With the new moniker, Taramis played regularly throughout Melbourne, including the 1986 Metal for Melbourne festival in June that year. Later in the year, the band recorded their debut album, Queen of Thieves, which was released on the Metal for Melbourne record label in August 1987. Before the album's release, Komorr was replaced by bassist Evan Harris. The group toured interstate and Queen of Thieves was re-released internationally by Metal Blade, one of the first Australian metal releases to receive international distribution. The album was warmly received in Europe. The band was to support Metallica on their upcoming 1986 tour of Australia, which was cancelled due to the death of Cliff Burton.

Early in 1990, Robertson left Taramis and was replaced by guitarist George Larin (ex-New Religion, Nothing Sacred) on lead guitar. In April 1991 the band released their second album, Stretch of the Imagination through Rising Sun Productions. In 1992, Taramis supported Sepultura and Ian Gillan on the Melbourne dates of their Australian tours and began writing tracks for a third album. Taramis disbanded in 1993 and the album was abandoned.

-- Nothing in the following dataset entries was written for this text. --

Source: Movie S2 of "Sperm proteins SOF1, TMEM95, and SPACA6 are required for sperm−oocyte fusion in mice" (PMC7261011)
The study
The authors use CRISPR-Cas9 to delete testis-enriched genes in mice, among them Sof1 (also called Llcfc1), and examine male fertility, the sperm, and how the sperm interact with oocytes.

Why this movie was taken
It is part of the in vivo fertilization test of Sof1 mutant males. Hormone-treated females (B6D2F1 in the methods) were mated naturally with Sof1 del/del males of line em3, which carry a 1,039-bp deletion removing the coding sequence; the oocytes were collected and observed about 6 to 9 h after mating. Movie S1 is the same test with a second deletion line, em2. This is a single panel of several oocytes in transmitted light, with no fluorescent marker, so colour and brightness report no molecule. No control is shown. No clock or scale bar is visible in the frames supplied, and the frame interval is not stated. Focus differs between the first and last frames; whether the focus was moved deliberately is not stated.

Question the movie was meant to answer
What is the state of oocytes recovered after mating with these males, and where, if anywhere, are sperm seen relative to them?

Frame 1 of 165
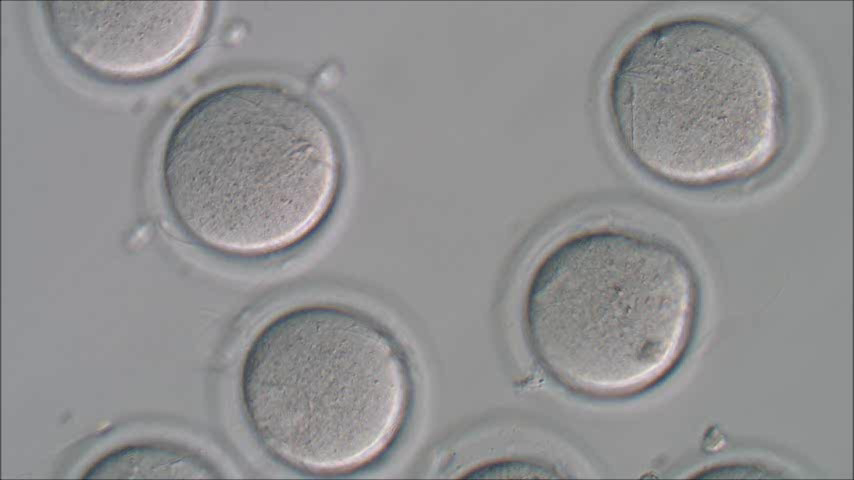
These are ovulated mouse oocytes recovered after mating, each a large cell inside its glycoprotein coat, the zona pellucida, with a narrow perivitelline space between coat and oolemma. The cumulus is largely gone, and the few small bodies outside the zonae are probably leftover cumulus cells or debris. Normally a sperm climbs the oviduct, crosses the zona, binds the oolemma (in mice through IZUMO1 on the sperm and JUNO on the egg) and fuses. Fusion triggers calcium oscillations, completion of meiosis with release of a second polar body, blocks to further sperm, and later two pronuclei. Mating with Sof1-deleted males asks which step fails, if any: reaching the egg, crossing the zona, or joining the oolemma.

The oocytes look intact, with evenly granular cytoplasm, and I see no convincing pronuclei or second polar body, although by 6 to 9 h after mating many normally fertilized eggs would be forming pronuclei. That suggests they are not activated, but a single focal plane can miss both structures. Fine, straight or curved lines over some oocytes, including the upper two complete ones, may be sperm tails inside the zona; a still frame cannot settle their depth or whether they move. The dark patch near one oocyte's cortex remains unidentified.

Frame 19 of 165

===Post-breakup and reunions===

Shane Southby moved to Sydney and eventually became a member of the Merv Brewer Steel Guitar Band before relocating to New Zealand. George Larin developed his own self-titled project and would rejoin Nothing Sacred in the 2010s. In 2000, Dave Browne joined Clauz, a three-piece metal group who released one album Strict Regime, in 2002. Evan Harris would play bass for numerous Australian metal groups including Black Majesty, Vulvagun, Eyefear and Australian progressive rock musician Steve Turner.

On 6 January 2009 Dave Browne died at the age of 44 years;. Taramis reunited in June 2009 to play a benefit concert in Dave Browne's honour, with Evan Harris, Craig Robertson, George Larin and Chris Phillips (ex-Mass Confusion) on drums. Both of Taramis' albums were re-released that same year through My Graveyard Productions. Taramis reunited again in 2017 for the Metal for Melbourne reunion show with Errol Willenburg (ex-Light Force) on drums.

In 2019, Taramis hinted at possible European shows for 2020 and 2021 from their Facebook page, but these did not eventuate due to the COVID-19 pandemic. Both Taramis albums were re-issued again in 2022 through German label Golden Core Records.

==Discography==
- Blood & Honour (as Prowler) (1985)
- Queen of Thieves (1987)
- Stretch of the Imagination (1991)

==Members==

- Shane Southby - vocals (1983–1993, 2009, 2017)
- Dave Browne - drums (1985–1993 d.2009)
- Craig Robertson - guitars (1983–1990, 2009, 2017)
- George Larin - guitars (1988–1993, 2009, 2017)
- Evan Harris - bass (1988–1993, 2009, 2017)
- Mick "Lights" Cawthan - guitars (1983–1984)
- Danny Komorr - bass (1983–1987)
- Joe Cordina - drums (1983–1985)
- Andrew Rigo - guitar (1985)
- Chris Phillips - drums (2009)
- Errol Willenburg - drums (2017)

==Sources==

- McFarlane, Ian (1999). "Whammo Homepage" Note: Archived [on-line] copy has limited functionality.